Wednesday, June 20, 2012

The Honor of "No"

Integrity is a habit, and in life we all come to moments where we have to pause and make sure we are well grounded in our decisions.

Years of hard work and superior performance can often balance on what seems at the moment as a trifle. A small thing. Something fudge-able.

The right thing is usually, in the short run, harder to do the easy thing. Like telling the truth, it can seem at the moment to be the more difficult, the more time consuming, the more painful thing to do - but in the long run and when you look at that person in the mirror every AM - doing the right thing, truth, and honor are always the right decision.

Life is busy though. As fallen creatures, we are lazy by nature. We always have a little voice in our head pointing us to the easy way out. Reminding us that there may be a line there - but that's OK - who says it can't be just a little more "that way."

We're smart, we're experienced, we have the best intentions. We "get it." We know how to make it happen. It is just an arbitrary thing anyway - no one will know.


We've all been there - I doubt few have been perfect.

In that light, we should all take a moment not to throw rocks and mud - but to see and learn. By the mistakes of others - keep your path clear.
The ex-commander of a Maryland squadron that flies Navy leaders in corporate-style jets was fired after she acknowledged she lied on records that said an evaluator was on hand during flight simulator training, an investigative report obtained by The Associated Press shows.
Parker wrote that she was under pressure to get a certification done before picking up passengers from Hawaii following a Pearl Harbor 70th anniversary commemoration.
“The swirl of events surrounding (redacted’s) trip to Hawaii, the need to induct (redacted) into depot maintenance in order to keep it on track for (redacted’s) upcoming trips, and my own impending mission two days later made it seem unnecessary to upend schedules and use more resources to conduct an event I had essentially already completed,” she wrote. “I realize now that that decision was wrong, and I take full responsibility.”
That is the correct response. This is not;
“I know what I did was wrong, but I take issue with any suggestion that safety was compromised during or after this sequence of events. We performed all of the maneuvers safely and we followed all of the proper checklists and procedures for all of the trainers we flew,” she wrote. “I have flown subsequent missions with no issues whatsoever.”
No. You have evaluators for a reason - you need an objective eye on what you are doing, no matter how much faith you have in your perfection. You don't see yourself as others do. The ground is covered with greasy spots who thought the same. Don't make excuses or try to explain away what you did. You did it - you got caught. You're embarrassed. I understand. Net 2 below in headwork for that excuse.

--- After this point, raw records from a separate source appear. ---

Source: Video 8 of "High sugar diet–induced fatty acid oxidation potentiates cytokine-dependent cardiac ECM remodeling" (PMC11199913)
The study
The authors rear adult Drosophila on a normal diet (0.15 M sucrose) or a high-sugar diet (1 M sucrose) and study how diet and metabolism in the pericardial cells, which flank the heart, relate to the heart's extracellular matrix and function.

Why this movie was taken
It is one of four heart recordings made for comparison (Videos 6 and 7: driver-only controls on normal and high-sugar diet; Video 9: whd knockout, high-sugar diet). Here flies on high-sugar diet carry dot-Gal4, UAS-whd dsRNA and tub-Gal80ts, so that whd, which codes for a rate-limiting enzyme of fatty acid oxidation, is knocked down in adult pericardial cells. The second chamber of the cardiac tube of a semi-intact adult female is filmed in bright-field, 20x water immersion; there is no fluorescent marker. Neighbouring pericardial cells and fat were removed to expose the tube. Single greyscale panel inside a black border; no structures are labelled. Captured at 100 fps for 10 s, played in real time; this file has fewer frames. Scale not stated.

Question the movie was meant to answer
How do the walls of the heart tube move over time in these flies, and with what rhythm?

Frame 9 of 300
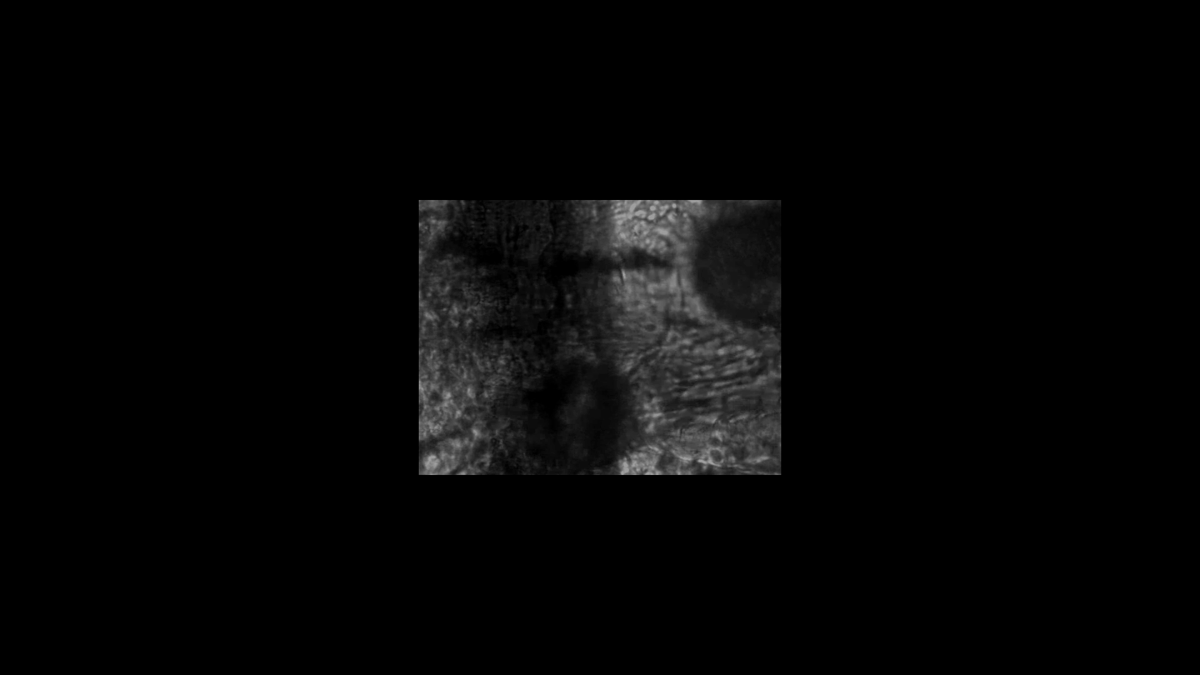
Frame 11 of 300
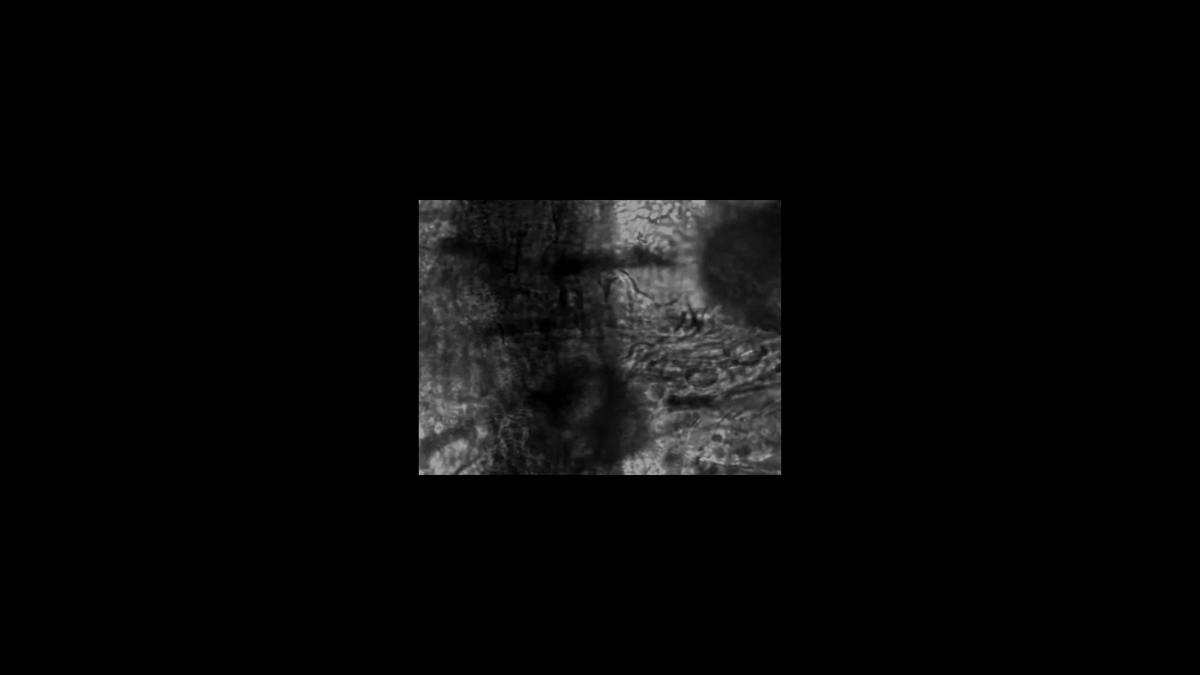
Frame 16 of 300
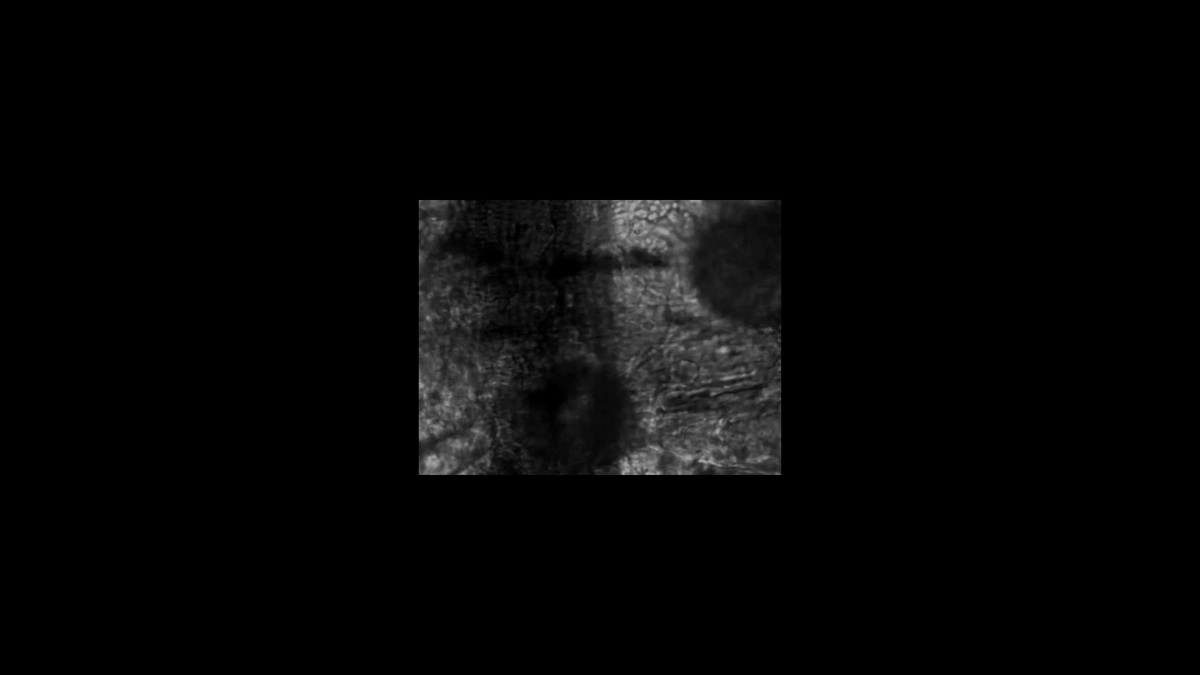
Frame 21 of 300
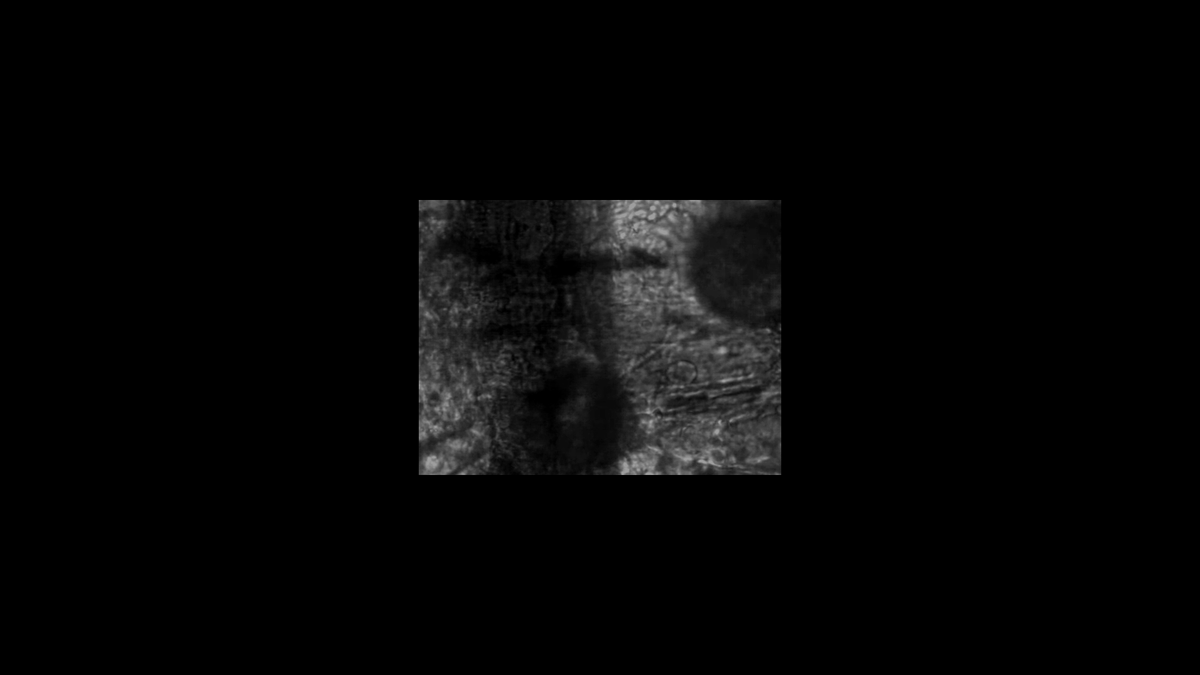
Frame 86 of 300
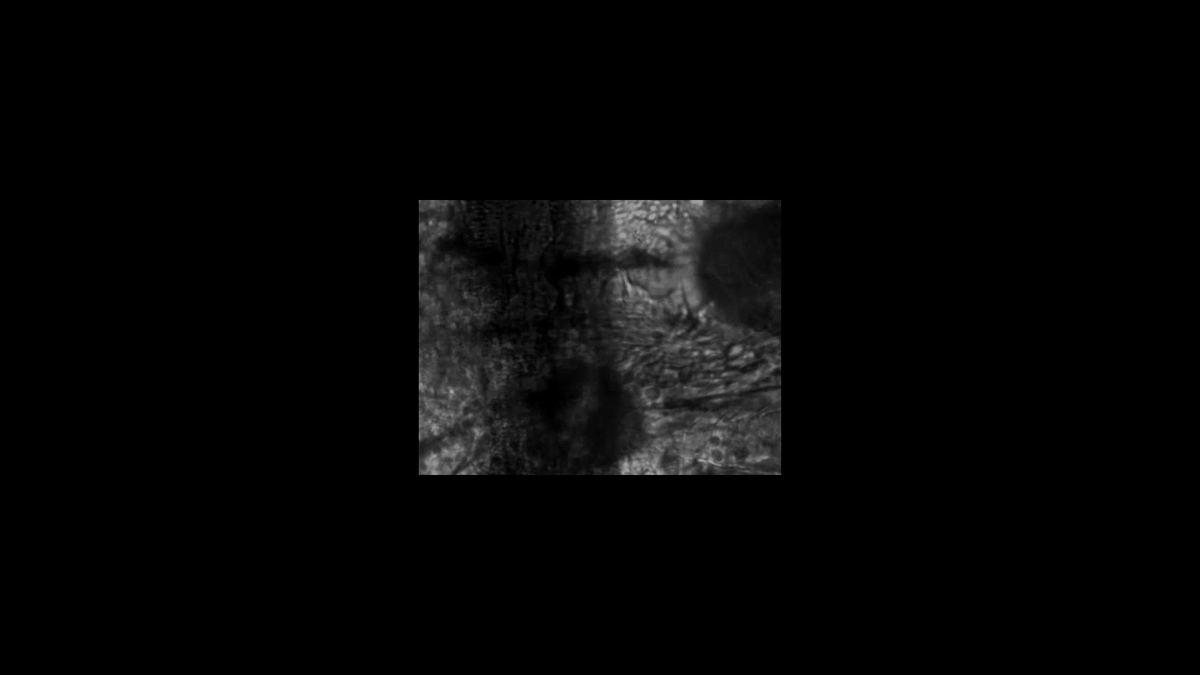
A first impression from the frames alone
Systoles fall into two duration classes, as if a contraction were one unit or two. Seen: in the kymograph the displaced periods look either narrow (beats from 9, 27, 46, 130, 170, 209, 273) or wide (64, 85, 107, 147, 187, 227, 249, 291), with few between. Intervals after narrow beats are 17 to 19 frames and after wide beats 21 to 24, with no overlap. Inference: contraction length may not vary smoothly. A wide systole may be two closely spaced activations fused mechanically, and a narrow one a single activation. This would be a hidden doublet rhythm that a beat counter scores as mild arrhythmia. A plateau potential that switches between two lengths is the main alternative. The class cannot be tied to whd knockdown or sugar from one fly.

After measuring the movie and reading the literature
Some fly heartbeats may be fused double beats
In one sugar-fed fly heart, 7 squeezes were short and 8 about 60% longer; in the upper tube 5 of the 8 long ones squeezed harder and 2 squeezed again before relaxing, as if two beats had run together, though the electrical cause was not recorded.

The cause was not tested: no voltage or calcium was recorded, the 100 fps originals are not available, and a simple mechanical test favoured one held contraction over two summed ones in 16 of 24 fits. What follows separates what is seen from what is inferred.

Seen. In this one sugar-fed, whd-knockdown fly, systoles fall into two lengths. Seven last 3.7-4.05 frames at half height, seven complete ones last 5.85-7.65, and an eighth long one is cut off by the end of the movie. Three tracks agree without overlap. Such a gap is unlikely from a single-peaked distribution (p 0.001-0.015, n=14). Onset intervals after short and long beats do not overlap either. The first reader's observation is correct.

Short beats are stereotyped. In the upper tube 5 of 8 long beats contract 19-36% further and 2 of 8 relax slightly and rise again; none of 7 short beats does either, and one long beat shows neither. The second rise is not clear in the lower windows, and excess amplitude is weaker there. The kymograph notch near frame 254 is a display effect of maximal displacement.

Other movies show that double contractions occur in these preparations. Video 4 has pairs with near-complete relaxation and one fused, notched systole among ordinary singles, and there the summed model wins 8 of 9 fits. Videos 2 and 7 also have notched or paired beats, and Video 9 has one. Video 6, the only normal-diet movie opened, is regular apart from one shallow notch. The two-length split itself repeats clearly only in Video 2, where the long beats may be the normal ones. So the effect is not specific to whd knockdown, and a link to sugar is untested.

Inferred. A second activation ~90-160 ms after the first, fused mechanically, is the best single account (about 60%). A switching plateau or an early afterdepolarization is the main rival (about 33%).

The paper gives arrhythmia index and per-fly mean systolic interval (Figs. 2, 7, S2, S4) and does not describe classes in the passages read. By its formula this heart scores 0.107, near its group mean, although 8 of 15 systoles are long. The nearest known work, PMC5459509, matched multi-peak action potentials to wall movements in ion-channel mutants and saw triggered potentials in old wild-type hearts. What remains is one new, modest case: a near-even mix of short and long systoles in one sugar-fed fly, best settled by counting systole types in the 100 fps originals across all groups.

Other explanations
1. One activation with a plateau that switches length, or an early afterdepolarization without a full second spike (~33%). For: held model better in 16/24 fits, including 8/8 in the round body and 6/8 in the lower mass. Against: second rise in 2/8 and 19-36% excess in 5/8 in the upper tube, 0/7 narrow. Restitution does not predict it: preceding diastole 13.8-16.4 (narrow) v 13.9-15.7 (wide).
2. Chance gap in a continuous distribution (~3%): p 0.001-0.015, n=14, one fly.
3. Other muscle moving the tissue (~3%): would not obviously delay the next beat, which is delayed after 7/7 complete wide beats.
4. Sampling or kymograph artefact (~1%): independent readouts agree.
Cause by whd knockdown: not supported; double contractions occur in HSD controls V2, V4, V7. Cause by sugar: untested (one ND movie opened).

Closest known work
PMC5459509 (opened) is nearest: hERG/seizure and KCNQ mutant fly hearts have multi-peak action potentials whose peaks match wall movements 1:1; old wild-type hearts show triggered potentials; sei averages 1.5 peaks per event. Same: more than one activation in one contraction event. Different: ion-channel mutants and age, electrically recorded. Left as new: a near-even single/long split of systoles in one sugar-fed fly, measured from motion only.
PMC3542070 (opened): HSD causes arrhythmia and, with age, fibrillation; longer systole in p38A mutants. No doublet analysis in the passages read.
PMC11199913 (source, opened): HSD raises mean systolic interval and arrhythmia index; no classes.
PMC12965717 (only its opening in search results): high-fat-diet arrhythmia in flies.

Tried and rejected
Summed v held template: held wins 16/24 here; summation wins 8/9 in Video 4 where pairs are visible; Video 2 fits need implausible amplitudes. Two-feature re-contraction claimed from 1D tracks: narrowed to the upper tube after 2D tracking. PC1 notch at 254: rejected. Restitution: rejected. Tube-edge tracker: too noisy. Integer-pixel patch grid: too coarse. whd-specific effect: rejected.

There is a habit of thinking that just because you are in Command - the rules of physics and decades of mishap data don't apply to you. How many times in Naval aviation do we need reminders? Anywhere for that matter?

VPU off the runway in AFG? CO "too busy to maintain minimum qualifications."

From the same community. Time for your annual flight check ride? You're a Commodore - not for you, right?

You're a Marine General at war? Rules are for others, right?

Here is the ground truth that works in the air, on the sea, and under the sea as well. There is little margin of error in this line of work even in peacetime. You expect your junior personnel to demonstrate professionalism? Do it yourself. If you don't, they won't. If you cheat, they'll cheat. When they do that, standards fall. People die. It is that simple.

Any leader who thinks they can be sneaky and skirt rules that they force everyone else to follow is a fool. Everyone is watching everything you do. You may think no one knows, or no one will tell - but if you do you are a fool.

If you are a leader who creates a command climate that pushes otherwise good leaders to places where they think you want them to make bad judgements - then you are worse than they are.

Sometimes being a leader means being able to say, "no" - and to accept "no" from those who work for you.